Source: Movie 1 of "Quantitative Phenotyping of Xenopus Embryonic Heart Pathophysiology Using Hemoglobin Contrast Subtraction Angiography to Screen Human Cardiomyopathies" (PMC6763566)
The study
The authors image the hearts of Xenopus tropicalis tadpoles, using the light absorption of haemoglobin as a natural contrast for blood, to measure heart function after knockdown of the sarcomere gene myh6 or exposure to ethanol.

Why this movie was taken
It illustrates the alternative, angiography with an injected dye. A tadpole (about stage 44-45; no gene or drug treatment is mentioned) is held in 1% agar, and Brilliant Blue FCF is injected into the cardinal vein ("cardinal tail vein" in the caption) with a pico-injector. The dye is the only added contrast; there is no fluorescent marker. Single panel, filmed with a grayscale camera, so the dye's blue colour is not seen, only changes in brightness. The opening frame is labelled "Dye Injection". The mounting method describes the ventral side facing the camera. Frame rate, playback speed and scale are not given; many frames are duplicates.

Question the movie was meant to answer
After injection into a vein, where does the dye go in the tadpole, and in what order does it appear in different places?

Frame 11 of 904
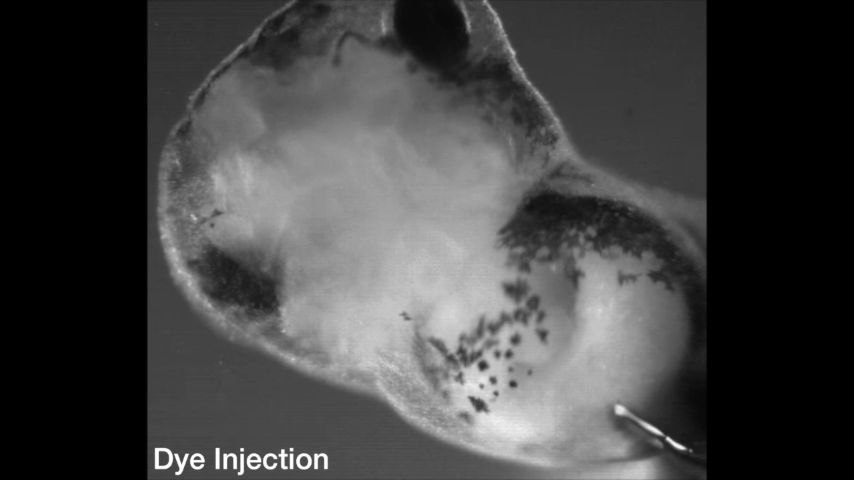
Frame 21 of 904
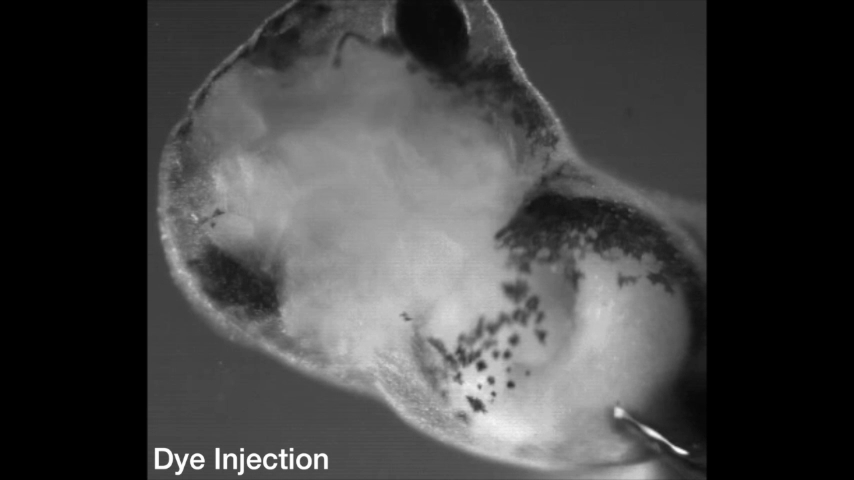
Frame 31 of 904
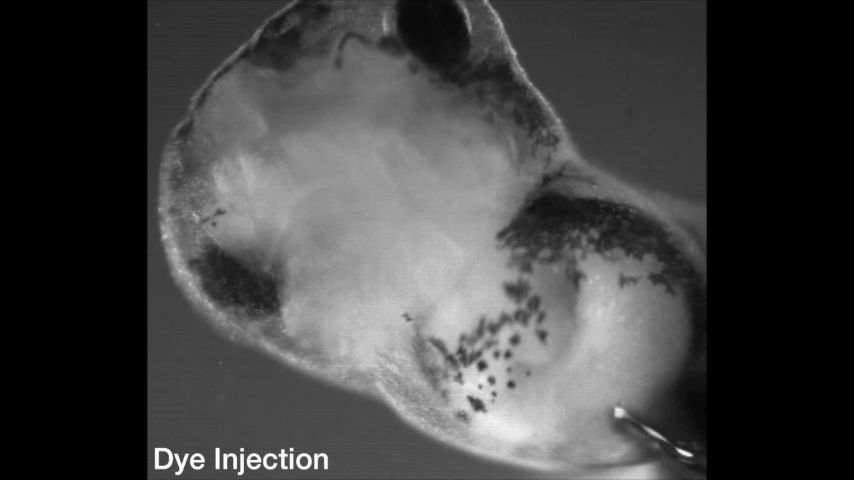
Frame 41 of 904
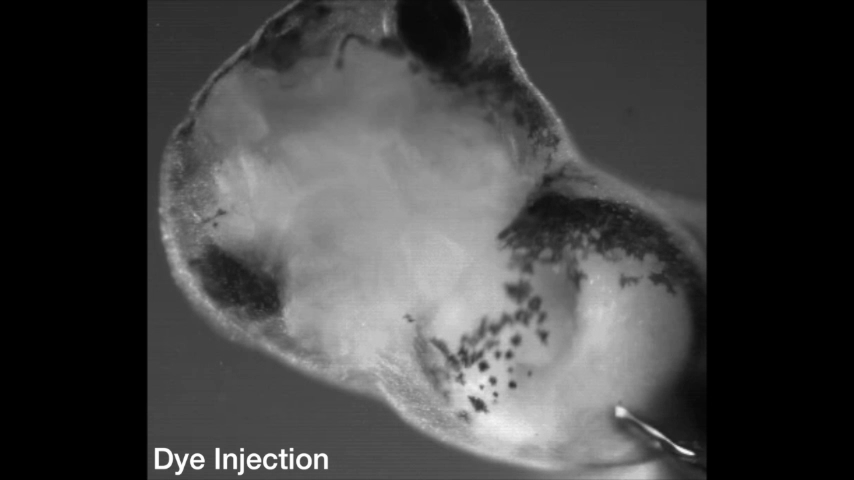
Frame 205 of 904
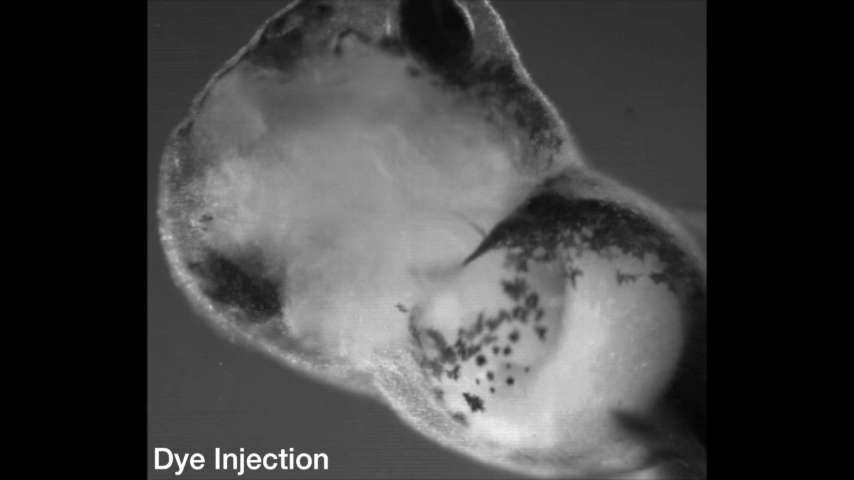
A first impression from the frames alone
A fine vessel fills away from the vein, then clears from its far end. The fine vessel lengthens toward the head from about 65 to 105, before the main channel advances toward the heart. At 129 to 205 it shortens and pales while the main channel is dark. If it is a tributary, flow reversed during injection and normal drainage then washed it out. This would mean that early dye order reports injection pressure rather than the natural route. It also suggests no competent valve at the junction, which is an inference. It could instead be a small artery or a lymphatic vessel.

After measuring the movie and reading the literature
Injected dye briefly runs backwards up a vein
In the one tadpole filmed, blue dye injected into a vein first ran up a fine side vessel toward the head and was then swept back out, far end first, as dye in the main vein moved on to the heart, which suggests that flow in a small draining vein was briefly reversed, probably by the injection.

What is missing comes first. Flow in this vessel before injection could not be read, injection pressure is not recorded, and the vessel is not identified by any marker. The movie shows one event in one animal.

Dye injected into the cardinal vein should run toward the heart. Here it first does something else. As the dyed trunk emerges from under the flank pigment, a fine vessel pointing toward the head fills from the junction outward. Its front goes from 12 px at frame 73 to 74 px at frames 109-115, while the dye front in the trunk barely moves (about 0.1 px/frame). At about frame 109-115 the two exchange roles: the trunk's front sets off for the heart and the branch shortens. All 11 sampled positions clear in far-to-near order, from frame 121 at 75 px to 209 near the junction. The front is gone by about 265 and a faint residue by about 330, although the trunk beside it stays full of dye. Parallel off-vessel paths show almost nothing. The observation is solid; only its frame limits needed correction.

The clearing order is the informative part. A vessel that normally carried fluid away from the trunk would stay dark, or clear from the junction outward. Clearing from the far end needs undyed fluid from the head side, or recoil of a blind vessel. The simplest reading is a venous tributary whose flow was reversed for about 40 frames. Near-complete clearance makes recoil less likely but does not exclude it.

The cause is less certain. Injection pressure fits: the turn-round comes within several frames of the bright needle highlight shrinking and vanishing (frames 113-125). That highlight is only a reflection and had varied earlier. Slow atrial brightness also puts the filling in one phase of a beat, so the heart may have contributed. Against the heart alone, 0 of 7 later atrial events refill the branch; an apparent rise near frame 405 in a cruder measure was not on the vessel. Speeds of branch retreat and trunk advance did not correlate consistently.

The paper does not mention the branch; its caption describes sequential venous-to-arterial flow, and none of its three figures shows the injection. Washout after retrograde injection is well known in human venography, as is pressure-driven jugular reflux. I found no tadpole description, but the physics is ordinary. The lesson is modest: in this movie the first side branch to darken should not be read as the natural route. The later order from trunk to heart to arteries is unaffected.

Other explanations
1. Back-pressure from the heartbeat rather than injection. For: slow atrial-region brightness (high at about 41 and 121, low at about 91-101) puts the filling in one phase of a beat. Against: 0 of 7 later atrial events refill the branch; the stub rise near 400-412 is not seen on the branch path (net rise 1 level or less) and the frames show no refilled vessel. About 0.2 as main cause; it may have contributed.
2. Small artery or normal headward flow. Against: fills before dye reaches the heart (about 205-221), and would stay filled or clear near end first. About 0.03.
3. Lymphatic or blind vessel with elastic recoil. For: recoil also clears far end first; faint residue to about 330. Against: dye was put in a vein and drains almost completely; in PMC3773334 intracardially injected dextran (larger tracer) at first labelled blood vessels only. About 0.1.
4. Drift, focus or dye-leak artefact. Against: off-path controls flat, sharp line after registration. Under 0.02.

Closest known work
Nearest opened: PMC13577980, human retrograde cerebral venography; contrast injected against venous flow is rapidly washed out. Same: retrograde filling, then washout by normal drainage. Differs: adult human, deliberately retrograde.
PMC10897943 (opened): jugular reflux in a dialysis patient with a high-flow shunt and valve dysfunction. Same: pressure-driven reversal in a head vein. Differs: chronic, human.
PMC3773334 (opened): Xenopus tadpole angiography and lymphangiography; the passages read say which vessels label, not the filling direction of veins.
PMC13212415 (not opened; abstract only): head and neck venous valves.
Left as new: only the setting, one tadpole's fine head vessel filling and clearing during one injection. Nine searches found no tadpole or fish report; older tadpole atlases may not be in this collection.

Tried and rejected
Streak cross-correlation for blood-cell direction in the branch: uninformative; late positive controls on arch and main vein gave no clear direction either. Left-head drift estimate locked to the black border; replaced by a flank patch. A fast oscillation of about 10 frames is spatially uniform and was treated as lighting flicker. Shared steps between branch retreat and main advance: inconsistent correlation. Stub rise near 400-412 in a box measure: not on the branch path, not a refill. Absolute speeds impossible: no scale or frame rate.

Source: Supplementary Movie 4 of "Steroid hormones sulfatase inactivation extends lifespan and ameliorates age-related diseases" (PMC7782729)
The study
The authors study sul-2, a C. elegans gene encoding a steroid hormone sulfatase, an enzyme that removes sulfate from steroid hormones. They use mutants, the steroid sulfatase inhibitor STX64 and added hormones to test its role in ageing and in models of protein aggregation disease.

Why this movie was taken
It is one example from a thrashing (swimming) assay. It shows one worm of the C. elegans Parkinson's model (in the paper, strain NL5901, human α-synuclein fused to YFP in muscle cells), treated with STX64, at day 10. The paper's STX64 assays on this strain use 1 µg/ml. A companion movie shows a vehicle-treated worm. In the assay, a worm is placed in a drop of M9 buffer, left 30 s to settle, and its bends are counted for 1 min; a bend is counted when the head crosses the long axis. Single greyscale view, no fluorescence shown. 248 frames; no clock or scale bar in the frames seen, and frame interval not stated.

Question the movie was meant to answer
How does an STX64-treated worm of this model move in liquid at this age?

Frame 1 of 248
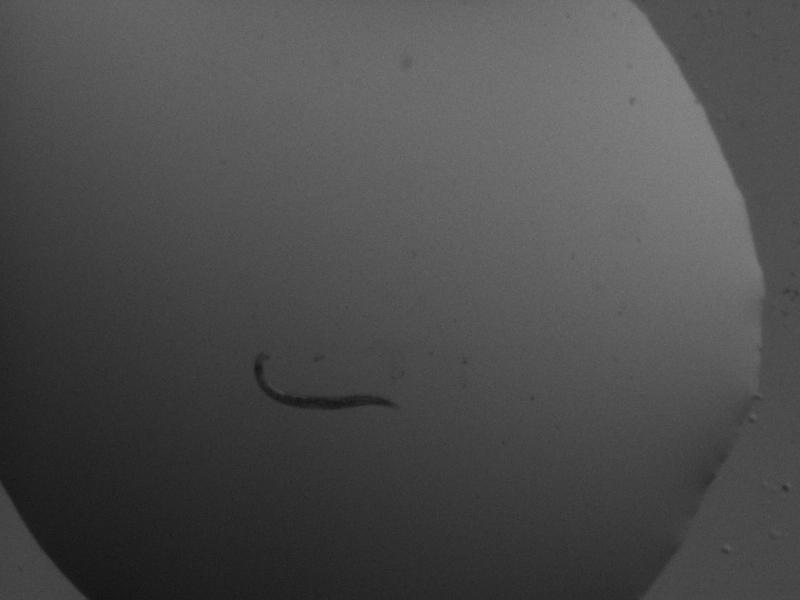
The worm is a C. elegans adult suspended in a drop of buffer, where it normally swims by throwing its body into alternating C-shaped bends. Rows of body-wall muscle run along its dorsal and ventral sides. Cholinergic motor neurons contract one side while GABAergic neurons relax the other, and the pressurised body and elastic cuticle turn that difference into a bend. In this strain the same muscles carry human α-synuclein–YFP, which is known to aggregate with age and is associated with slower thrashing; no fluorescence is shown here, so aggregates cannot be judged. STX64 should block the sulfatase SUL-2 and so leave more steroid hormone sulfated. The assay asks whether a day-10 worm under that treatment still drives rapid, regular bends, which tests neurons and muscle together.

At this moment the worm holds a deep bend at one end, while its middle and the rest of the body lie nearly straight with only a shallow counter-curve. The bent end is probably the head, because the opposite end tapers to a fine, tail-like point. Muscle on the inner side of the bend is therefore probably shortened, so bending remains possible at this age. One posture cannot distinguish an active stroke from a held curl, nor give a rate or a drug effect.

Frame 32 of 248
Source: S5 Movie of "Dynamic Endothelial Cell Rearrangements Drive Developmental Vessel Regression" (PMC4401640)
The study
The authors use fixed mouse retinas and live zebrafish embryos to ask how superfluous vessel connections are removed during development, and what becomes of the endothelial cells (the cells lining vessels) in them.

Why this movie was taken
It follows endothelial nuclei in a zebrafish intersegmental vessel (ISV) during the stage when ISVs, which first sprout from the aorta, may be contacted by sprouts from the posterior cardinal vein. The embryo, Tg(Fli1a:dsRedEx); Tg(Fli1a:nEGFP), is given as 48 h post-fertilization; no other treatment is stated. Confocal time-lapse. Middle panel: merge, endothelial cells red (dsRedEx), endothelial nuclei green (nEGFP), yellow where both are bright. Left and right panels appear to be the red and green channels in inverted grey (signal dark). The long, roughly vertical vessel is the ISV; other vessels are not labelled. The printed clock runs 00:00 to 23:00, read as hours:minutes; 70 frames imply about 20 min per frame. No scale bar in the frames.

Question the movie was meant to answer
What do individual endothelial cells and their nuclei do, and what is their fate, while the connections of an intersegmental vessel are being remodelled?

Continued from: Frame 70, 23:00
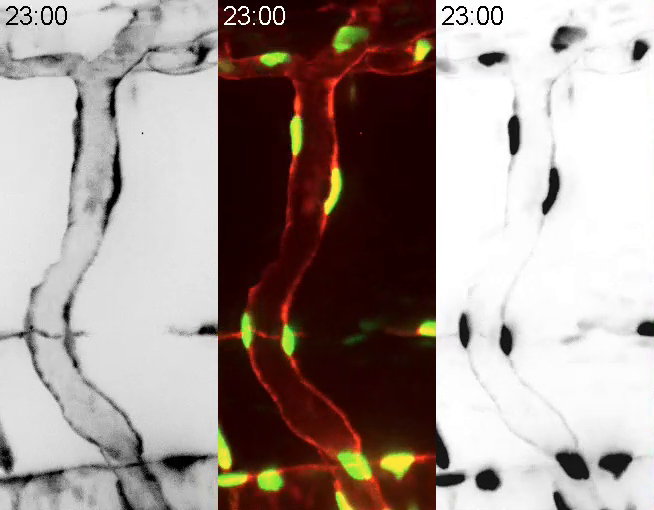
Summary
An intersegmental vessel (ISV) is a short endothelial tube whose cells can migrate, divide and exchange positions without visibly breaking it. This ISV began with a thin, nucleus-free aortic connection and two mid-vessel nuclei. From 03:00 a strand of cytoplasm, probably from a venous sprout, joined it above that foot, giving two roots (clear at 04:20). The new root gained cells and paired walls, and by 10:20 a continuous lumen was plausible. The aortic foot thinned to a thread that stayed traceable until 12:20 and was broken by 12:40; its nucleus-free remnant was gone by 15:40. An upper ISV cell divided at 04:20–04:40, a presumed venous cell at 12:00–12:40, and an upper and a basal cell at 17:00–18:00. Daughters usually parted along the tube, and from 13:40 many cells shifted dorsally, with some entering the DLAV. By 23:00 the ISV was wide and open, with nuclei along both walls. Flow was never visible, so its guiding role is inferred.

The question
The movie answers this partly. Endothelial cells migrate in both directions, pass one another, divide and sometimes leave for the DLAV, while presumed venous cells populate the ISV (06:20–15:20). At 04:20 nEGFP escaping from the dividing upper ISV cell spread into the aortic foot, so the foot was at least partly the cytoplasm of a cell whose nucleus lay far up the vessel. Its daughters then settled near the bend and at the DLAV. A nucleus in the aortic roof beside the foot also left, sliding toward the vein by 09:00. The link is lost between 12:20 and 12:40 without a visible dying cell, leaving only a speck without nEGFP. Pruning here fits retraction and rearrangement rather than death.

The limits matter. The foot never clearly held a nucleus, so no whole cell can be followed out of it. The final thread took up no nEGFP from the venous cell dividing at 12:00, so it was probably not that cell's, but which cell gave it up is unknown. No death marker was used, and this is one vessel. The DLAV nucleus that vanished at 22:00 was probably lost to a change in imaged depth.

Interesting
1. Cells of the venous root move mainly dorsally after pruning, and some upper cells exit into the DLAV (13:40–23:00). A venous ISV should carry blood ventrally, so they may be migrating against flow; elsewhere venous cells moving upstream displace the original ISV cells into the DLAV (PMC6294260). The movement is clear; the cause is a guess. Test: image blood cells, photoconvert root cells, and slow or stop the heart.

2. The lumen nearly closed during the 04:20 mitosis and reopened by 04:40, but stayed open at 17:00 in a wider tube. Elsewhere, ISV tubes made of single cells collapse at mitosis while multicellular ones stay open (PMC4610218), so this ISV may have changed architecture as cells were added. Moderately sure, from very few divisions. Test: junction reporter plus lumen dye at faster intervals.

3. A presumed parachordal lymphatic precursor repeatedly extends to and across the ISV bend, then pulls back (11:00–23:00), and the wall cornered at first contact. It may probe or pull on the vessel. Its identity is probable, physical attachment uncertain. Test: prox1a or lyve1b reporter, z-resolved imaging, and laser cutting of the process.

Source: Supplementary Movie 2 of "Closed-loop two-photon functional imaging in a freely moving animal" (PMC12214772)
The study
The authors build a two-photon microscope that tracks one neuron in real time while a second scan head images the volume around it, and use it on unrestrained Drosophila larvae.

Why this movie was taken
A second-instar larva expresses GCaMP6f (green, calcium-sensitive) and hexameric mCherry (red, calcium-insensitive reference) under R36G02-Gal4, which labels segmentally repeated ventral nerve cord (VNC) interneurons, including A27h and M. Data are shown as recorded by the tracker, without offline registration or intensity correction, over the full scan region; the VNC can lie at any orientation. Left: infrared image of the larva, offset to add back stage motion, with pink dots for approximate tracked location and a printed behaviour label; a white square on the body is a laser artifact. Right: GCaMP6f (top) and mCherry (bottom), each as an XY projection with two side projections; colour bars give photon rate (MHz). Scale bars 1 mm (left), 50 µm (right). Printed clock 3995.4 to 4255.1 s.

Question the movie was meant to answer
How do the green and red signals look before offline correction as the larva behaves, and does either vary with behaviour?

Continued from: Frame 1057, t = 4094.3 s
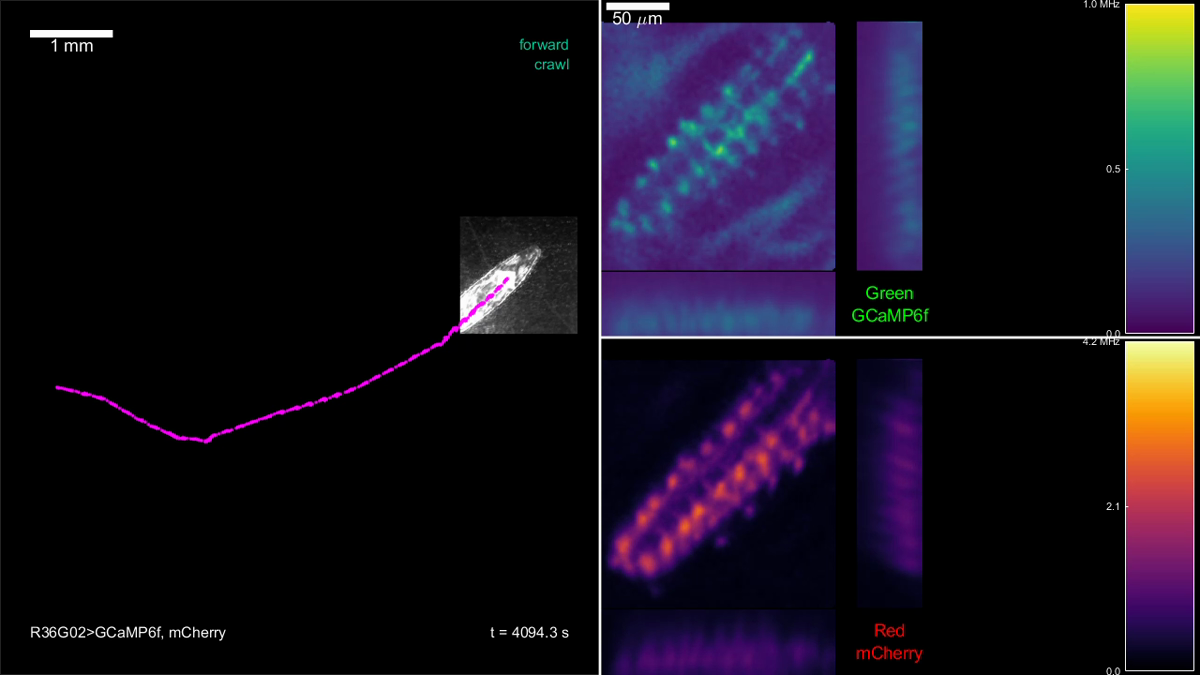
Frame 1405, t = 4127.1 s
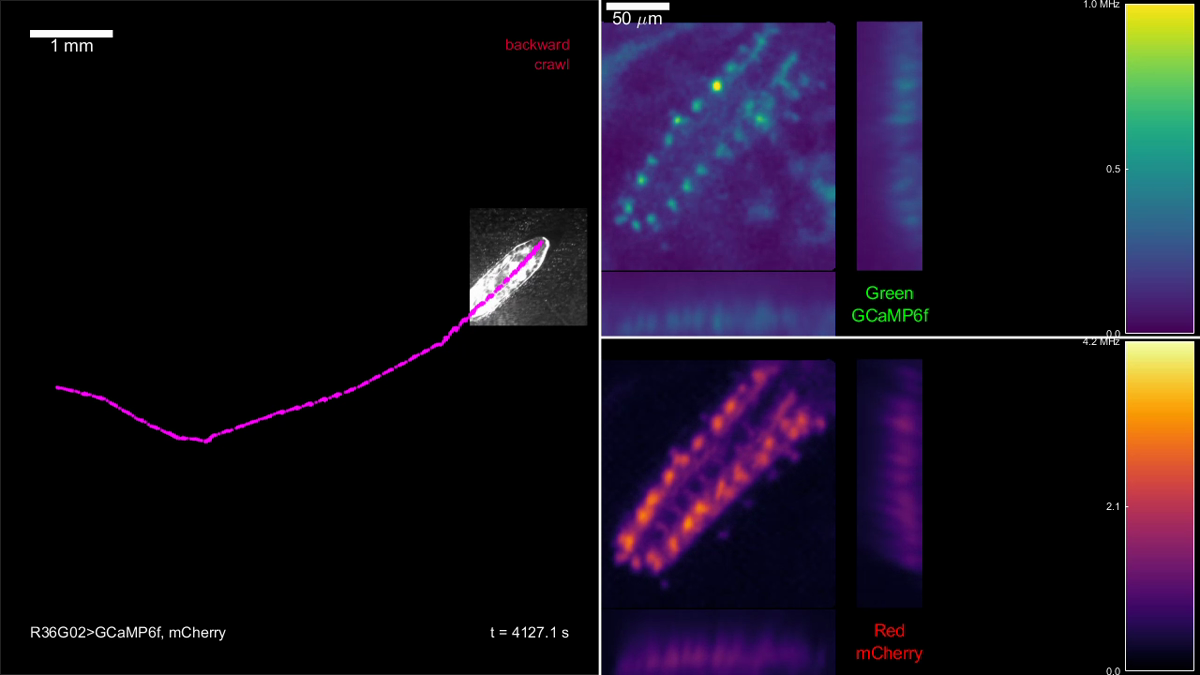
The larva stops, casts its head and reverses. It advances about 0.6 mm through 4110.7 s, when its head is blunt and no behaviour is scored. At 4111.6–4112.5 s it briefly hooks its head to the side opposite its committed turns, then straightens and retreats about 0.4 mm, scored as backward crawling from 4115.3 s.

The calcium waves reverse with it. Forward waves leave the tail near 4096.1, 4099.9, 4102.7 and 4106.4 s. None crosses during the head cast, and the next waves start anteriorly, near 4115.8 and 4121.9 s, reaching the tail side about 1.5–3 s later. mCherry shows no such order, although both markers dim between waves, mostly from motion or depth. These backward waves light mainly the lateral clusters, with little in the bridges that forward waves filled. In isolated nerve cords A27h is active only in forward waves (PMC4829418), so another labelled cell, perhaps M, probably carries them.

Between waves, at 4127.1 s, one anterior cluster far outshines the rest without a matching mCherry maximum. It was already bright before, but brightens further once the larva reverses. The dimmer mCherry row brightens at both blunt-headed moments, supporting posture-linked tilt or depth.

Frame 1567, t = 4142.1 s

___

EXERCISE: In the records above, find the line with "How do the green"; write out exactly that line and each one after it, stopping after the line with "Continued from: Frame 1057, t = 4094.3 s".

REPLY:
How do the green and red signals look before offline correction as the larva behaves, and does either vary with behaviour?

Continued from: Frame 1057, t = 4094.3 s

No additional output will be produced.